==== Source material ====

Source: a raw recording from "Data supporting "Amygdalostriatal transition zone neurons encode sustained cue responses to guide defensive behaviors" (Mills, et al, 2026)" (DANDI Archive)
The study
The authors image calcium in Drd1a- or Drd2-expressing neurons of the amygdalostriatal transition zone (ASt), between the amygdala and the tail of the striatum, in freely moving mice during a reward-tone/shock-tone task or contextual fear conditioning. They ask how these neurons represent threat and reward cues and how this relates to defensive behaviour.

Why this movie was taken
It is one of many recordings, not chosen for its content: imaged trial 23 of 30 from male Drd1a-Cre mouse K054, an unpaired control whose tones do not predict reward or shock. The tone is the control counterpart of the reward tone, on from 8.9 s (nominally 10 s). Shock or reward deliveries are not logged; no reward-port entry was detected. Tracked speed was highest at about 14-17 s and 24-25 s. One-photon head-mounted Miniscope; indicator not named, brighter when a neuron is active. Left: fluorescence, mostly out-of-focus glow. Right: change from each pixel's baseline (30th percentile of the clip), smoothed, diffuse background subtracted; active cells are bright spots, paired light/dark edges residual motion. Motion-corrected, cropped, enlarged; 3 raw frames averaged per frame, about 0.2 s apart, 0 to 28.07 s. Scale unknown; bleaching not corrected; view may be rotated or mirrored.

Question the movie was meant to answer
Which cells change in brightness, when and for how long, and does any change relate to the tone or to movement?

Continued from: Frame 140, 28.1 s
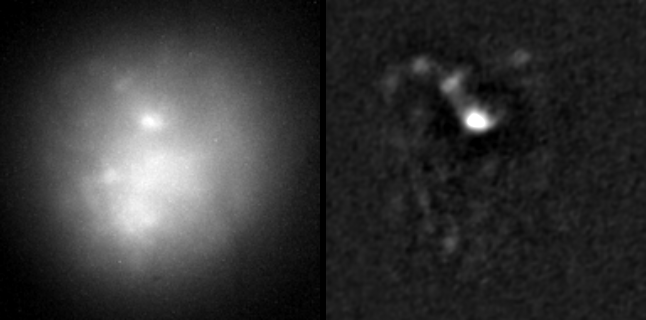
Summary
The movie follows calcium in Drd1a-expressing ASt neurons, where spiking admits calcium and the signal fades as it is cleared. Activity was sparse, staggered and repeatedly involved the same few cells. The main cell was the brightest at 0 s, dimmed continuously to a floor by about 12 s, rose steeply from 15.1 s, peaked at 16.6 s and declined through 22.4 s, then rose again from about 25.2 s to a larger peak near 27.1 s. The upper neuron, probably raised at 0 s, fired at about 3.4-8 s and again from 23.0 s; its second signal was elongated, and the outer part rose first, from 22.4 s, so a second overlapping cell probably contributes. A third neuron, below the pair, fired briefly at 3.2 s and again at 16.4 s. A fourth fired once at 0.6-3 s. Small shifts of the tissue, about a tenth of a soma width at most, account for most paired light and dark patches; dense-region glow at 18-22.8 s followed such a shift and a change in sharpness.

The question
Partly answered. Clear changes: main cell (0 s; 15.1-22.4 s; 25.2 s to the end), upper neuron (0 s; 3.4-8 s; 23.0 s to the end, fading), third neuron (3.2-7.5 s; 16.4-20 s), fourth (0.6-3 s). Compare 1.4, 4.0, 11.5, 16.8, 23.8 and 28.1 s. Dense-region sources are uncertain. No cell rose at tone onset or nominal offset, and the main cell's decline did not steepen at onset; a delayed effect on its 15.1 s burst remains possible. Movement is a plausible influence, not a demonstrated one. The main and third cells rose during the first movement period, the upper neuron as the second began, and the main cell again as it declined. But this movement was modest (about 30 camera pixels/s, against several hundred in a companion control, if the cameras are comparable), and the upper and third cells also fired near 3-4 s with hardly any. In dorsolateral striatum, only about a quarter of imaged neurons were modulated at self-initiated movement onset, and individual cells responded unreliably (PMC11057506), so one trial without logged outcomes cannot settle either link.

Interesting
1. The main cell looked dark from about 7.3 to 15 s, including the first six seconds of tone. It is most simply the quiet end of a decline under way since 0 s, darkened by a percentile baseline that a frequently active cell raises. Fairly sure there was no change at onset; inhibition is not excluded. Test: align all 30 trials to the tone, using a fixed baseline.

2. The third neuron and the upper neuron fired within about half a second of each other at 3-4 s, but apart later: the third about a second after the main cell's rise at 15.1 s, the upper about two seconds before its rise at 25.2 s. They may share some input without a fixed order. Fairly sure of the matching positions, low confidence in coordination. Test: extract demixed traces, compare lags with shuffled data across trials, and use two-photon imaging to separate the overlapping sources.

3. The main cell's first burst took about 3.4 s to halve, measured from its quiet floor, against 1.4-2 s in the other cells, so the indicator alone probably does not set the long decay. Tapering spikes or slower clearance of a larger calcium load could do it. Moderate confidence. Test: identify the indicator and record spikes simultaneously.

====

Without copying any picture, write out all of the material exactly as it reads.

Source: a raw recording from "Data supporting "Amygdalostriatal transition zone neurons encode sustained cue responses to guide defensive behaviors" (Mills, et al, 2026)" (DANDI Archive)
The study
The authors image calcium in Drd1a- or Drd2-expressing neurons of the amygdalostriatal transition zone (ASt), between the amygdala and the tail of the striatum, in freely moving mice during a reward-tone/shock-tone task or contextual fear conditioning. They ask how these neurons represent threat and reward cues and how this relates to defensive behaviour.

Why this movie was taken
It is one of many recordings, not chosen for its content: imaged trial 23 of 30 from male Drd1a-Cre mouse K054, an unpaired control whose tones do not predict reward or shock. The tone is the control counterpart of the reward tone, on from 8.9 s (nominally 10 s). Shock or reward deliveries are not logged; no reward-port entry was detected. Tracked speed was highest at about 14-17 s and 24-25 s. One-photon head-mounted Miniscope; indicator not named, brighter when a neuron is active. Left: fluorescence, mostly out-of-focus glow. Right: change from each pixel's baseline (30th percentile of the clip), smoothed, diffuse background subtracted; active cells are bright spots, paired light/dark edges residual motion. Motion-corrected, cropped, enlarged; 3 raw frames averaged per frame, about 0.2 s apart, 0 to 28.07 s. Scale unknown; bleaching not corrected; view may be rotated or mirrored.

Question the movie was meant to answer
Which cells change in brightness, when and for how long, and does any change relate to the tone or to movement?

Continued from: Frame 140, 28.1 s
Summary
The movie follows calcium in Drd1a-expressing ASt neurons, where spiking admits calcium and the signal fades as it is cleared. Activity was sparse, staggered and repeatedly involved the same few cells. The main cell was the brightest at 0 s, dimmed continuously to a floor by about 12 s, rose steeply from 15.1 s, peaked at 16.6 s and declined through 22.4 s, then rose again from about 25.2 s to a larger peak near 27.1 s. The upper neuron, probably raised at 0 s, fired at about 3.4-8 s and again from 23.0 s; its second signal was elongated, and the outer part rose first, from 22.4 s, so a second overlapping cell probably contributes. A third neuron, below the pair, fired briefly at 3.2 s and again at 16.4 s. A fourth fired once at 0.6-3 s. Small shifts of the tissue, about a tenth of a soma width at most, account for most paired light and dark patches; dense-region glow at 18-22.8 s followed such a shift and a change in sharpness.

The question
Partly answered. Clear changes: main cell (0 s; 15.1-22.4 s; 25.2 s to the end), upper neuron (0 s; 3.4-8 s; 23.0 s to the end, fading), third neuron (3.2-7.5 s; 16.4-20 s), fourth (0.6-3 s). Compare 1.4, 4.0, 11.5, 16.8, 23.8 and 28.1 s. Dense-region sources are uncertain. No cell rose at tone onset or nominal offset, and the main cell's decline did not steepen at onset; a delayed effect on its 15.1 s burst remains possible. Movement is a plausible influence, not a demonstrated one. The main and third cells rose during the first movement period, the upper neuron as the second began, and the main cell again as it declined. But this movement was modest (about 30 camera pixels/s, against several hundred in a companion control, if the cameras are comparable), and the upper and third cells also fired near 3-4 s with hardly any. In dorsolateral striatum, only about a quarter of imaged neurons were modulated at self-initiated movement onset, and individual cells responded unreliably (PMC11057506), so one trial without logged outcomes cannot settle either link.

Interesting
1. The main cell looked dark from about 7.3 to 15 s, including the first six seconds of tone. It is most simply the quiet end of a decline under way since 0 s, darkened by a percentile baseline that a frequently active cell raises. Fairly sure there was no change at onset; inhibition is not excluded. Test: align all 30 trials to the tone, using a fixed baseline.

2. The third neuron and the upper neuron fired within about half a second of each other at 3-4 s, but apart later: the third about a second after the main cell's rise at 15.1 s, the upper about two seconds before its rise at 25.2 s. They may share some input without a fixed order. Fairly sure of the matching positions, low confidence in coordination. Test: extract demixed traces, compare lags with shuffled data across trials, and use two-photon imaging to separate the overlapping sources.

3. The main cell's first burst took about 3.4 s to halve, measured from its quiet floor, against 1.4-2 s in the other cells, so the indicator alone probably does not set the long decay. Tapering spikes or slower clearance of a larger calcium load could do it. Moderate confidence. Test: identify the indicator and record spikes simultaneously.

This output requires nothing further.